GOAL OF THE EXERCISE – Beneath this task is a listing; retype all of it exactly.

─── RECORDS ───

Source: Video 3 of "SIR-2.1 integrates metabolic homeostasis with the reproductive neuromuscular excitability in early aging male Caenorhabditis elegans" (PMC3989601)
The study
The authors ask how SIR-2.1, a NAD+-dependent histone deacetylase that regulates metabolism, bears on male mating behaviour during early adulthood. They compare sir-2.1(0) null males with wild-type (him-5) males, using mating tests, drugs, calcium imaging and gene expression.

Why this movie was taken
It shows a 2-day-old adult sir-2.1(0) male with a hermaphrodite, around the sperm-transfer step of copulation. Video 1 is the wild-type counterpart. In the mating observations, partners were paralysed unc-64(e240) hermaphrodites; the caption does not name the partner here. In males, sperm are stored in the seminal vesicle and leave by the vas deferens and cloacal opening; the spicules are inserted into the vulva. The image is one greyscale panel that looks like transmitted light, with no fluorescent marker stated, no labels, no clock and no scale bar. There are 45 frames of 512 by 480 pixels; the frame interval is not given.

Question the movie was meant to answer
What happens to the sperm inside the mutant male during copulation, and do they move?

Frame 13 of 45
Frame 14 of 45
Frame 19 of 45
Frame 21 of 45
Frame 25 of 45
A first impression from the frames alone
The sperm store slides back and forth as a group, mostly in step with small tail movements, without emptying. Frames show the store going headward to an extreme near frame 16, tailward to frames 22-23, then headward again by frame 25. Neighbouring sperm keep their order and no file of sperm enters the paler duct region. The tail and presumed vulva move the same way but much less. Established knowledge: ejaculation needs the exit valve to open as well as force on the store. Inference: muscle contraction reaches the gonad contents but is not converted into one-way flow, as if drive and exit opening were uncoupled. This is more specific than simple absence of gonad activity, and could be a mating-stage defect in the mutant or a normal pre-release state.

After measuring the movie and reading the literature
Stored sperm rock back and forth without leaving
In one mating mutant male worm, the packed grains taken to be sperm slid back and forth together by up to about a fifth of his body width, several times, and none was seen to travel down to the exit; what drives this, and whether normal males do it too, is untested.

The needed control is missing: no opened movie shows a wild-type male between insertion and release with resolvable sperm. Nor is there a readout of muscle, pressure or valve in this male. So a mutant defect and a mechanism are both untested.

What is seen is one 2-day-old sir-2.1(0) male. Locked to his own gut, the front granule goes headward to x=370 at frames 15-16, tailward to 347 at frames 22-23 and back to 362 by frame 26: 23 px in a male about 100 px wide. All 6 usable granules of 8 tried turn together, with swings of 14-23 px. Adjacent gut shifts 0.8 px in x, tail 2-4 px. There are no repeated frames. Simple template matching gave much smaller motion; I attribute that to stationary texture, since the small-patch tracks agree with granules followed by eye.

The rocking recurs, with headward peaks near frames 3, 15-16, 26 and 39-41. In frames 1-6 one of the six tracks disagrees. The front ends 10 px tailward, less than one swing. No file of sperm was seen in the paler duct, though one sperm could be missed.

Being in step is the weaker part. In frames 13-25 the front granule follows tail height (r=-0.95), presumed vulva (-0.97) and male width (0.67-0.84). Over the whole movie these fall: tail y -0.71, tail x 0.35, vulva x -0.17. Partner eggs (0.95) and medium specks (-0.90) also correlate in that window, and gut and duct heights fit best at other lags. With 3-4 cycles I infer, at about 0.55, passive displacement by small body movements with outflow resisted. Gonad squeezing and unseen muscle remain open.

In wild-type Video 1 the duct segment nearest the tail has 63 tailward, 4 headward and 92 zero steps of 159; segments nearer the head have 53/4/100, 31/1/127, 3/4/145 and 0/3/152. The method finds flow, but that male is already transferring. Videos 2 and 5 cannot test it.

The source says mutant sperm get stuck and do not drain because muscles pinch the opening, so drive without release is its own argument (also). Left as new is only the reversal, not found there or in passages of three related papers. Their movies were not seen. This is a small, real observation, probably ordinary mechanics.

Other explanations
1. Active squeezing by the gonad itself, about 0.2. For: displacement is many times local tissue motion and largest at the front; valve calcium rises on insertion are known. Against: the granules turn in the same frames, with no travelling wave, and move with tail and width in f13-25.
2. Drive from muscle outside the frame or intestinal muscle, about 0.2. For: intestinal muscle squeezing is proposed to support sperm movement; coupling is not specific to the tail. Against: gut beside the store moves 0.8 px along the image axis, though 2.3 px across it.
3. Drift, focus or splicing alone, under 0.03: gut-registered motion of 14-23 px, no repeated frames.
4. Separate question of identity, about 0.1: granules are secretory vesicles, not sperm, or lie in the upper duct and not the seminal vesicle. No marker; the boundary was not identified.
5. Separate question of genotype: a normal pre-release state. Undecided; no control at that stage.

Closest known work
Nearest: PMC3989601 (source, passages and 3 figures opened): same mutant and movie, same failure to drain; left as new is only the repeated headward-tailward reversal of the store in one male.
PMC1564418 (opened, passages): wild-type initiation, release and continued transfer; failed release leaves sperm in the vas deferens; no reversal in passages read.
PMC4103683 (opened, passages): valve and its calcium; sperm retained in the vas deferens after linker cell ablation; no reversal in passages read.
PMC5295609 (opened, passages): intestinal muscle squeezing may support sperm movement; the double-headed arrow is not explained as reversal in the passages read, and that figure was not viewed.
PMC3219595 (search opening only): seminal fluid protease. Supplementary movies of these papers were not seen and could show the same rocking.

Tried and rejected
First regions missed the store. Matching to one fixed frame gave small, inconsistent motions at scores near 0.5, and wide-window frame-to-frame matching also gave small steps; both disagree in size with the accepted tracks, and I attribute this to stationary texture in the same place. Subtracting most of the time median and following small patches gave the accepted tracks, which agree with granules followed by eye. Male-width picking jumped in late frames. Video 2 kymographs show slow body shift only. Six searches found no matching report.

───

YOUR RESPONSE –
Source: Video 3 of "SIR-2.1 integrates metabolic homeostasis with the reproductive neuromuscular excitability in early aging male Caenorhabditis elegans" (PMC3989601)
The study
The authors ask how SIR-2.1, a NAD+-dependent histone deacetylase that regulates metabolism, bears on male mating behaviour during early adulthood. They compare sir-2.1(0) null males with wild-type (him-5) males, using mating tests, drugs, calcium imaging and gene expression.

Why this movie was taken
It shows a 2-day-old adult sir-2.1(0) male with a hermaphrodite, around the sperm-transfer step of copulation. Video 1 is the wild-type counterpart. In the mating observations, partners were paralysed unc-64(e240) hermaphrodites; the caption does not name the partner here. In males, sperm are stored in the seminal vesicle and leave by the vas deferens and cloacal opening; the spicules are inserted into the vulva. The image is one greyscale panel that looks like transmitted light, with no fluorescent marker stated, no labels, no clock and no scale bar. There are 45 frames of 512 by 480 pixels; the frame interval is not given.

Question the movie was meant to answer
What happens to the sperm inside the mutant male during copulation, and do they move?

Frame 13 of 45
Frame 14 of 45
Frame 19 of 45
Frame 21 of 45
Frame 25 of 45
A first impression from the frames alone
The sperm store slides back and forth as a group, mostly in step with small tail movements, without emptying. Frames show the store going headward to an extreme near frame 16, tailward to frames 22-23, then headward again by frame 25. Neighbouring sperm keep their order and no file of sperm enters the paler duct region. The tail and presumed vulva move the same way but much less. Established knowledge: ejaculation needs the exit valve to open as well as force on the store. Inference: muscle contraction reaches the gonad contents but is not converted into one-way flow, as if drive and exit opening were uncoupled. This is more specific than simple absence of gonad activity, and could be a mating-stage defect in the mutant or a normal pre-release state.

After measuring the movie and reading the literature
Stored sperm rock back and forth without leaving
In one mating mutant male worm, the packed grains taken to be sperm slid back and forth together by up to about a fifth of his body width, several times, and none was seen to travel down to the exit; what drives this, and whether normal males do it too, is untested.

The needed control is missing: no opened movie shows a wild-type male between insertion and release with resolvable sperm. Nor is there a readout of muscle, pressure or valve in this male. So a mutant defect and a mechanism are both untested.

What is seen is one 2-day-old sir-2.1(0) male. Locked to his own gut, the front granule goes headward to x=370 at frames 15-16, tailward to 347 at frames 22-23 and back to 362 by frame 26: 23 px in a male about 100 px wide. All 6 usable granules of 8 tried turn together, with swings of 14-23 px. Adjacent gut shifts 0.8 px in x, tail 2-4 px. There are no repeated frames. Simple template matching gave much smaller motion; I attribute that to stationary texture, since the small-patch tracks agree with granules followed by eye.

The rocking recurs, with headward peaks near frames 3, 15-16, 26 and 39-41. In frames 1-6 one of the six tracks disagrees. The front ends 10 px tailward, less than one swing. No file of sperm was seen in the paler duct, though one sperm could be missed.

Being in step is the weaker part. In frames 13-25 the front granule follows tail height (r=-0.95), presumed vulva (-0.97) and male width (0.67-0.84). Over the whole movie these fall: tail y -0.71, tail x 0.35, vulva x -0.17. Partner eggs (0.95) and medium specks (-0.90) also correlate in that window, and gut and duct heights fit best at other lags. With 3-4 cycles I infer, at about 0.55, passive displacement by small body movements with outflow resisted. Gonad squeezing and unseen muscle remain open.

In wild-type Video 1 the duct segment nearest the tail has 63 tailward, 4 headward and 92 zero steps of 159; segments nearer the head have 53/4/100, 31/1/127, 3/4/145 and 0/3/152. The method finds flow, but that male is already transferring. Videos 2 and 5 cannot test it.

The source says mutant sperm get stuck and do not drain because muscles pinch the opening, so drive without release is its own argument (also). Left as new is only the reversal, not found there or in passages of three related papers. Their movies were not seen. This is a small, real observation, probably ordinary mechanics.

Other explanations
1. Active squeezing by the gonad itself, about 0.2. For: displacement is many times local tissue motion and largest at the front; valve calcium rises on insertion are known. Against: the granules turn in the same frames, with no travelling wave, and move with tail and width in f13-25.
2. Drive from muscle outside the frame or intestinal muscle, about 0.2. For: intestinal muscle squeezing is proposed to support sperm movement; coupling is not specific to the tail. Against: gut beside the store moves 0.8 px along the image axis, though 2.3 px across it.
3. Drift, focus or splicing alone, under 0.03: gut-registered motion of 14-23 px, no repeated frames.
4. Separate question of identity, about 0.1: granules are secretory vesicles, not sperm, or lie in the upper duct and not the seminal vesicle. No marker; the boundary was not identified.
5. Separate question of genotype: a normal pre-release state. Undecided; no control at that stage.

Closest known work
Nearest: PMC3989601 (source, passages and 3 figures opened): same mutant and movie, same failure to drain; left as new is only the repeated headward-tailward reversal of the store in one male.
PMC1564418 (opened, passages): wild-type initiation, release and continued transfer; failed release leaves sperm in the vas deferens; no reversal in passages read.
PMC4103683 (opened, passages): valve and its calcium; sperm retained in the vas deferens after linker cell ablation; no reversal in passages read.
PMC5295609 (opened, passages): intestinal muscle squeezing may support sperm movement; the double-headed arrow is not explained as reversal in the passages read, and that figure was not viewed.
PMC3219595 (search opening only): seminal fluid protease. Supplementary movies of these papers were not seen and could show the same rocking.

Tried and rejected
First regions missed the store. Matching to one fixed frame gave small, inconsistent motions at scores near 0.5, and wide-window frame-to-frame matching also gave small steps; both disagree in size with the accepted tracks, and I attribute this to stationary texture in the same place. Subtracting most of the time median and following small patches gave the accepted tracks, which agree with granules followed by eye. Male-width picking jumped in late frames. Video 2 kymographs show slow body shift only. Six searches found no matching report.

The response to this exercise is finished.